Выбрать главу

— Совсем немного, — заверил он, но потом задумчиво посмотрел на свёрток. — Понимаешь… Он был очень грязный. Наверно, флакон.

— Тот, что уже был начат?

— Нет. Того не хватило, — вздохнул Кристоф. — Он, действительно, был очень грязный.

— Полтора флакона, — кивнула я. — А потом ты завернул его в моё экспериментальное полотенце, которое ещё даже на Земле не запущено в промышленное производство?

— Да он был полудохлый! Даже не дышал. Массаж не помог, а в инструкции к этому полотенцу написано, что оно прекрасно восстанавливает кровоснабжение и оказывает благотворное влияние на весь организм.

— Ты завернул полудохлого тюленя в моё полотенце? — едва не всхлипнула я.

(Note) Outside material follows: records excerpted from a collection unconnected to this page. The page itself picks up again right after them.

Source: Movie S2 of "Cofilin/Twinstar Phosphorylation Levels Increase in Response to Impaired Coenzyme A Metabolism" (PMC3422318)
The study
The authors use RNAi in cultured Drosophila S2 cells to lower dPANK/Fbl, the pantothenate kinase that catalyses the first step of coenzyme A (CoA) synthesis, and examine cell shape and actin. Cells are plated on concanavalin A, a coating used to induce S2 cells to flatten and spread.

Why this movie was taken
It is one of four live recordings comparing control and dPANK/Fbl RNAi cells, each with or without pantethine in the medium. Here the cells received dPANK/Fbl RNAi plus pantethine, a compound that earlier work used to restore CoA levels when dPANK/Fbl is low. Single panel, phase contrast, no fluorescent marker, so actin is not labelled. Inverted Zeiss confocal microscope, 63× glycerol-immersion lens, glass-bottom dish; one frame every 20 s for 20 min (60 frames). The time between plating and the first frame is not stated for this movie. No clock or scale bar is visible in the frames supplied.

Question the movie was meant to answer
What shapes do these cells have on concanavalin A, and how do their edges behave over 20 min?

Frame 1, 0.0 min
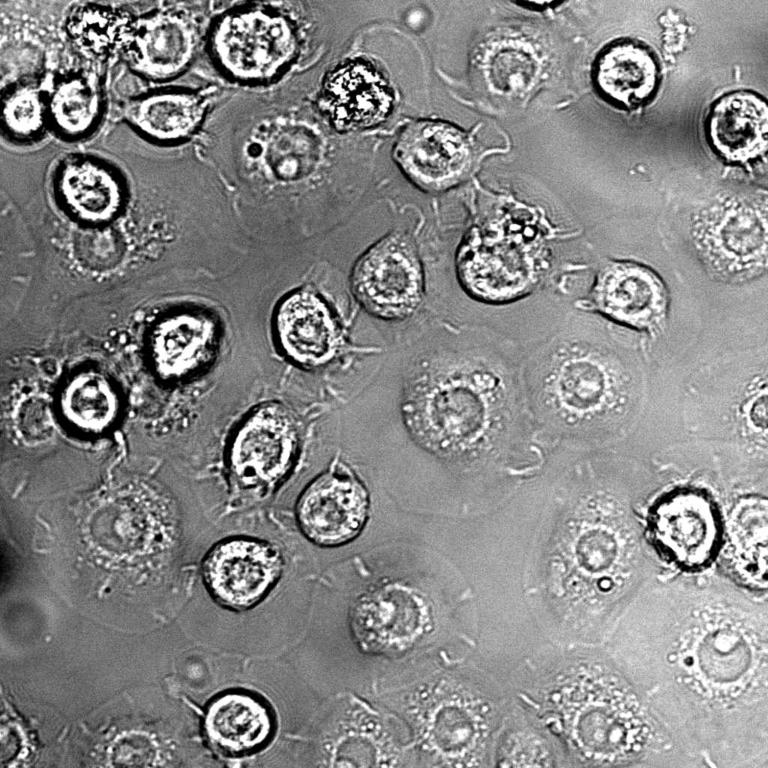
These are Drosophila S2 cells, hemocyte-like cells that are normally round and loosely attached. Concanavalin A binds sugars on their surface and holds the membrane to the glass. In other S2 work, Arp2/3- and SCAR-dependent actin assembly then pushes out a thin lamella all around the cell, while actin flows back toward the thick centre that holds the nucleus and organelles. Here RNAi targets dPANK/Fbl, which phosphorylates pantothenate to start CoA synthesis. Pantethine probably supplies CoA by a route that bypasses this step, so the movie probes whether supplemented cells can spread and keep active edges.

The population is mixed. Many cells are well spread: a pale nuclear disc sits in a ring of granules and vesicles, surrounded by a broad lamella so thin that its margin is barely visible. Others remain domed and strongly refractile, and several are teardrop-shaped or carry thin processes. Short curved lines near the faint margins are probably ruffles or folds, though some could be retraction fibres. A few coarse, dark, granular cells may be dying. One frame cannot show whether the domed cells are still spreading, retracting or stably round, nor does it measure CoA or actin; edge behaviour must come from later frames.

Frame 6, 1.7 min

— Ну, что стоит одно полотенце, если речь идёт о жизни ребенка?

— Тюленьего.

— Какая разница, — пожал плечами Кристоф, и его недоумение было вполне искренним. — Посмотри на него. Разве игра не стоила свеч?

Он указал на свёрток и, обернувшись, я увидела мокрый чёрный нос, высунувшийся из полотенца. Вслед за носом появилась вся мордочка, покрытая блестящей розовой шерстью. Хорошенькая, трогательная мордочка с огромными, влажными детскими глазами тёмно-карего цвета, над которыми темнели круглые пятнышки бровей. Детеныш смотрел на нас так доверчиво и выглядел таким беззащитным, что я тут же растаяла. Я присела рядом на пол и погладила эту забавную усатую мордочку. Малыш зажмурился и заурчал как котенок,

— Он похож на белька, — заметила я. — На детеныша гренландского тюленя.

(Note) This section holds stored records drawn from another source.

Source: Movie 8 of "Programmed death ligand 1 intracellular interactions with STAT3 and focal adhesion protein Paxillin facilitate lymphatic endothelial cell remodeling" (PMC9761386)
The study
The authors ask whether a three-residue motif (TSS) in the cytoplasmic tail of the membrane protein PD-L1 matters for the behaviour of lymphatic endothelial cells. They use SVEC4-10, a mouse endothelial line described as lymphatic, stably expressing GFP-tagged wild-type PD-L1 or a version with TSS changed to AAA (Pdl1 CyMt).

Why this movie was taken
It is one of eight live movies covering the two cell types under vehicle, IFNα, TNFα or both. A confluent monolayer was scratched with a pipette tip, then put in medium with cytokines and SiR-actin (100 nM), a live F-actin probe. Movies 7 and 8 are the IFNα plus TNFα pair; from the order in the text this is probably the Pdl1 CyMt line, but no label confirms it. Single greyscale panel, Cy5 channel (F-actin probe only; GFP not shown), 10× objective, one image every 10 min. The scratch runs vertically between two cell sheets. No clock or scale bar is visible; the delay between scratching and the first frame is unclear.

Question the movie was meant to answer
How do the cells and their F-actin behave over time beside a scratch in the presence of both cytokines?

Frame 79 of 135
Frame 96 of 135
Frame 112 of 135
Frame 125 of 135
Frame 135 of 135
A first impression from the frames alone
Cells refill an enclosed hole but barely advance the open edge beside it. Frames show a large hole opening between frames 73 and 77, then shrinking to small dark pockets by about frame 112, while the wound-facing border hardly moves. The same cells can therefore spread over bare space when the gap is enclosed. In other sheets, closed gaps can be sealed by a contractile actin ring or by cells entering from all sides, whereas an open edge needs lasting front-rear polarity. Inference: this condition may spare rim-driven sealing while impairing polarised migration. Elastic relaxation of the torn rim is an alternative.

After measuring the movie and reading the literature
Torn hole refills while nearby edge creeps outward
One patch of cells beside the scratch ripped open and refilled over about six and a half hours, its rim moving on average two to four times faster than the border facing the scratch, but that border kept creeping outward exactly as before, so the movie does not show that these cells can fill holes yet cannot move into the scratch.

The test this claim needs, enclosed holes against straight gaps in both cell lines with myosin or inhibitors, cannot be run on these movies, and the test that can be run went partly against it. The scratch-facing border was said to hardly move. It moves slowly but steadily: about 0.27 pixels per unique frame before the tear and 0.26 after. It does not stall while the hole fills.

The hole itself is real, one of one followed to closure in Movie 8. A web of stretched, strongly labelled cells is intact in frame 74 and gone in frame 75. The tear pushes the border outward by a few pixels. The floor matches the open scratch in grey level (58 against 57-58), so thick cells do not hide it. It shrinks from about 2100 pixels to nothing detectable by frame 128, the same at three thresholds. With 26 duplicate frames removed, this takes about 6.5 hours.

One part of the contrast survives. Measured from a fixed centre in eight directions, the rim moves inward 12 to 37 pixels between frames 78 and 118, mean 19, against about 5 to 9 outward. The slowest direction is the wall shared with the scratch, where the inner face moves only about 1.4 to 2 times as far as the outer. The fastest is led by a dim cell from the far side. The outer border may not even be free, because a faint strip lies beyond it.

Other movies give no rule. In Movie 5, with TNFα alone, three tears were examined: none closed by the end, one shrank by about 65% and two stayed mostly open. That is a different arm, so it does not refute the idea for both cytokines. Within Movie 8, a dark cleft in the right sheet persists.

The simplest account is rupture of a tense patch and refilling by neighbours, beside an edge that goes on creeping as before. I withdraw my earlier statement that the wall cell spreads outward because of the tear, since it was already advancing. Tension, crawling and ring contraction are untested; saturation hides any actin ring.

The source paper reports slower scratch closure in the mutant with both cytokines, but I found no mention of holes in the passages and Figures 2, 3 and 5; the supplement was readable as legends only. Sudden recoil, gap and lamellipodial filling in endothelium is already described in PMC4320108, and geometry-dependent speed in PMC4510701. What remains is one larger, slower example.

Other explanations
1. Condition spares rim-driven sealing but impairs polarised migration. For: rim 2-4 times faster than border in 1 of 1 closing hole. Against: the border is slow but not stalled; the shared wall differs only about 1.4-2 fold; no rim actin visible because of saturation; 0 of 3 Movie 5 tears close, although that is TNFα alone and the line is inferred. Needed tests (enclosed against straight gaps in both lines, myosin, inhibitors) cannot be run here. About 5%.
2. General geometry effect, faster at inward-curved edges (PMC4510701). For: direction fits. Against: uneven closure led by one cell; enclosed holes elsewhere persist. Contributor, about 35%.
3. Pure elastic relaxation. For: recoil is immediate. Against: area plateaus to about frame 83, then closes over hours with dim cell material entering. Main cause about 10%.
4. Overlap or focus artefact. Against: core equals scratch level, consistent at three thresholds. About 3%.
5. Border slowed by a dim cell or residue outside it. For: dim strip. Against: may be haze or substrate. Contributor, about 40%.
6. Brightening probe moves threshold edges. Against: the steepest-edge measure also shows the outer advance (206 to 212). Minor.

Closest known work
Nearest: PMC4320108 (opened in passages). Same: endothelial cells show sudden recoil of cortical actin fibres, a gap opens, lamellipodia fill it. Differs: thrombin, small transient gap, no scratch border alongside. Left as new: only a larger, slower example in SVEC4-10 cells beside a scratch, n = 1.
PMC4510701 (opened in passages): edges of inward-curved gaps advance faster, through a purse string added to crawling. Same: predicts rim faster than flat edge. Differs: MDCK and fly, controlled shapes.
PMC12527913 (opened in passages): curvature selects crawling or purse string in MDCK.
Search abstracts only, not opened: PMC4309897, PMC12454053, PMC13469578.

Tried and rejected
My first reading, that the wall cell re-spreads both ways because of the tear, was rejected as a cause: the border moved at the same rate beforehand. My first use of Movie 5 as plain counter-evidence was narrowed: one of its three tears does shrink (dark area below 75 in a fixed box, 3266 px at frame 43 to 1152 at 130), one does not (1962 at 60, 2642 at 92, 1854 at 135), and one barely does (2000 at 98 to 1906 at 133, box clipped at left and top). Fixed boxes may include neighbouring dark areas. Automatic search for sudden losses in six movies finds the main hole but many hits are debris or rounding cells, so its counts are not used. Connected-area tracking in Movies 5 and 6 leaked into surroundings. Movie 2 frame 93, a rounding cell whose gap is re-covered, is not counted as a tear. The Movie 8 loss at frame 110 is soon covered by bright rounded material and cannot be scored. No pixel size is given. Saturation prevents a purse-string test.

— Но он, скорее, розочка, — улыбнулся Кристоф. — Ты знаешь, наверно, нам придётся оставить его у себя. Мать его бросила, потому что подумала, что он умер. Один он в океане не выживет! А у нас за ним присмотрит Хого.

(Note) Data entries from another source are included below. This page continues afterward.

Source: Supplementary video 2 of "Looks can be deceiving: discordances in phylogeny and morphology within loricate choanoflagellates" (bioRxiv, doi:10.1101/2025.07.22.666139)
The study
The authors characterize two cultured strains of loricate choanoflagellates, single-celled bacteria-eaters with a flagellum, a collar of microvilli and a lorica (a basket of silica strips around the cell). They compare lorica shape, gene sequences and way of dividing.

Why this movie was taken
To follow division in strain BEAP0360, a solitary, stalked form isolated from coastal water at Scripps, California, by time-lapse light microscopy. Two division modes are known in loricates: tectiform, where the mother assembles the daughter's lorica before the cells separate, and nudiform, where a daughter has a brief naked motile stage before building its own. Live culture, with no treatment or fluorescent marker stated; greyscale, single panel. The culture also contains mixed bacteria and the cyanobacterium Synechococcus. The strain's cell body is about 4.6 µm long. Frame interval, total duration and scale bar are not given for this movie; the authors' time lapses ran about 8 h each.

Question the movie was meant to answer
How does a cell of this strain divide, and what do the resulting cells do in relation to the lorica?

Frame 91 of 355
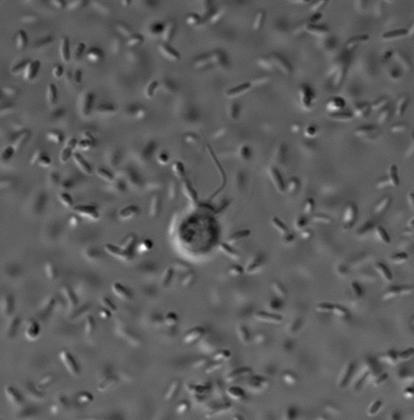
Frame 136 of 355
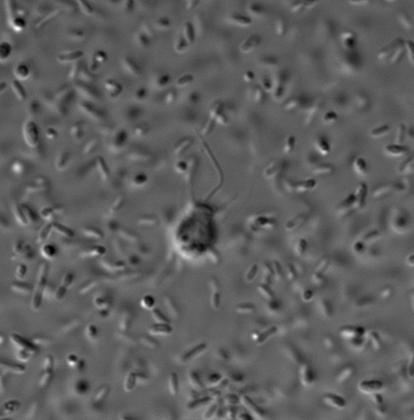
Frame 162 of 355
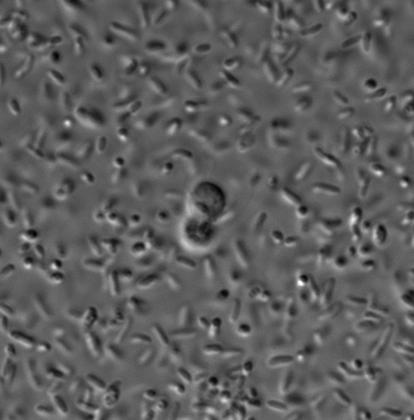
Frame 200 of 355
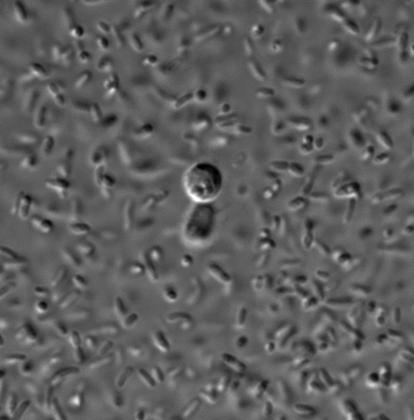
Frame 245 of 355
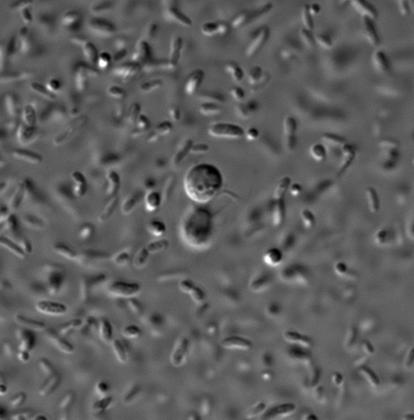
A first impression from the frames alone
The mother squeezes out of her rear position through a narrow waist and becomes one sphere in front before she cleaves. Seen: at 162 the cell is an hourglass with its waist at the former neck. The rear lobe then drains, and by 172 a single round cell lies in front of an empty site. Volume moves from one lobe to the other, so the hourglass is not a cleavage furrow. Inference: a ring or narrowing of the lorica forms the waist, and the wider front chamber gives room for mitotic rounding. The background says division mode matters but does not mention a whole-cell relocation inside the basket. Cortical contraction, swelling, or release of posterior attachments could each drive it.

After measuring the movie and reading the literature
Cell moves forward through waist, then divides
In the one division filmed, this choanoflagellate poured itself through a narrow waist into the front of its glass basket and rounded up there; it then split, and one of the two daughters went back to the rear.

This rests on one division of one cell (1 of 1), and the cause of the waist could not be tested: no silica, membrane, DNA or myosin label exists for this movie, and the only other movie is a different strain that begins already rounded.

Loricate choanoflagellates sit in the rear of a silica basket with collar and flagellum in the wider front. The first reader saw the mother of strain BEAP0360 pass through a waist and become one sphere in front before cleaving. The pixels confirm this.

The flagellum is last seen at frame 158. At 159 a smooth lobe stands in the collar's place, and through 164 the cell is an hourglass. The front edge advances first; the rear edge follows from about 160-161. Signal at the rear site falls to empty-background level while the front site fills. Dark area above and below the neck goes from 196/1131 pixels at 157 to 1026/194 at 166. One sphere remains through 172. A different, oblique furrow opens at 173, higher than the old waist, and completes by 176-177; the lower daughter then lengthens back into the rear site. So the hourglass is not the cleavage furrow, and defocus does not explain it.

What makes the waist is uncertain. The notch is at rows 214-217 in interphase and 215-222 in the measurable passage frames, while the front edge moves about 16 pixels past it. That favours an outside constraint such as the chamber junction. Against this, the notch shifts by up to about 5 pixels, no waist could be measured on the returning daughter, waist widths failed, and electron micrographs show no ring obviously narrower than the rear chamber. The cell's own cortex could hold a neck there. The sphere, about 4.3-4.8 um, is close to the reported 4.6 um rear width, so a need for room to round up is not shown. Contraction, swelling and detachment cannot be separated.

The paper already reports the core event. Supplementary Figure 2 uses this movie: the legend says the cell moves between chambers, divides diagonally and one cell re-enters. It names the chambers opposite to the main text, and its times fit no uniform rate for matched frames 1, 169, 178 and 201. It does not show the hourglass.

The nearest other biology is escape of confined choanoflagellates by flagellum loss and myosin-driven blebbing; that paper also cites older reports of cell deformation before division. Diaphanoeca divides inside its lorica and sends out a naked daughter.

Conclusion: a real event whose main point is in the supplement. Only the hourglass passage is extra, from a single division.

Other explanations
1. Hourglass is a failed first cleavage or two daughters already formed. Seen against: the rear lobe shrinks continuously and vanishes, one sphere follows, and the later furrow is at another row and orientation. No DNA or membrane label. About 2%.
2. Rear half only goes out of focus. Seen against: front and rear signals change reciprocally, the rear edge advances, the sphere is sharp. About 1%.
3. The cell makes its own waist (cortical ring, bleb neck or peristaltic contraction), not the basket. For: by eye a smooth front lobe leads and granules follow. Against: the neck is already near that row in interphase. About 35%; can act together with a lorica constriction. Untested.
4. Light stress or coverslip pressure triggers the move. Against: the cell divides and the cell left in the rear regrows a flagellum. About 7% as a contributor.

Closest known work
Nearest: source preprint 10.1101/2025.07.22.666139 (opened): same cell, same relocation in the supplementary legend. Left as new: only the hourglass passage and its near-stationary waist, in one division.
PMC7895527 (opened, passages): choanoflagellates squeezed to 2 um retract flagella, bleb and escape by myosin II; Acanthoeca spectabilis (nudiform) blebs, Diaphanoeca grandis did not. It states, citing Leadbeater 2015, that 'rare and transient episodes of cell deformation have been reported to precede cell division in certain types of choanoflagellates'. Same: flagellum loss, deformation, deformation before division. Differs: imposed confinement, no lorica chamber change; the Leadbeater cases were not available to me.
PMC6787020 (opened, passages): D. grandis divides inside the parental lorica, two protoplasts stay about 0.3 h, the daughter leaves by the chimney and is briefly naked. Differs: no movement between chambers before division in the passages read.
PMC11853588 (not opened, abstract only): a tintinnid ciliate whose front division product leaves the lorica; different group.

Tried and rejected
- Whole-cell mask by |deviation|: merged with halo and bacteria; trends only.
- Dark-body mask row widths as waist width: left side lost in bright shading; used only for reciprocal area change.
- Two-edge gradient widths: negative or noise values at the waist; no waist width claimed.
- Local contrast to prove a granule-poor leading lobe: inconclusive (front 9-11, rear 11-14 at 159-163); visual only.
- Return waist: the notch found is the gap between daughters; an earlier statement that the returning daughter narrows at the same row is withdrawn.
- Finding costae at the waist in medians: oblique lines beside the neck, collar or costae, cannot be assigned.
- Frame interval from figure stamps: inconsistent, so no speed is given.

— Он ест лангустов? — уточнила я на всякий случай, зная, что морской змей Хого — большой любитель лангустов, не потерпит конкурента.

— Не думаю. Пока он ест молоко… Ты привезла концентрат? Ну вот, будем поить его из соски. Дети будут в восторге, можно даже поручить это дело им. А потом Хого научит его ловить рыбу.

— А, может, это девочка?

Кристоф задумчиво посмотрел на маленького крепыша.

— Может. Я не очень хорошо разбираюсь в анатомии тюленей.

И всё-таки это был чудесный день, чудесный по-особенному, потому что он был последним спокойным и счастливым днём перед новым испытанием, выпавшим на нашу долю. На сей раз не пели Трубы Блуждающих Богов, и не являлся ко мне мрачным гонцом мой Вечный Ментор в белоснежном костюме-тройке с тростью, украшенной серебряным набалдашником. Нас никто никуда не гнал и не отправлял, и мы ни за что не поверили бы, что сами решим покинуть наш уютный дом ради новой битвы. Но всё так и вышло.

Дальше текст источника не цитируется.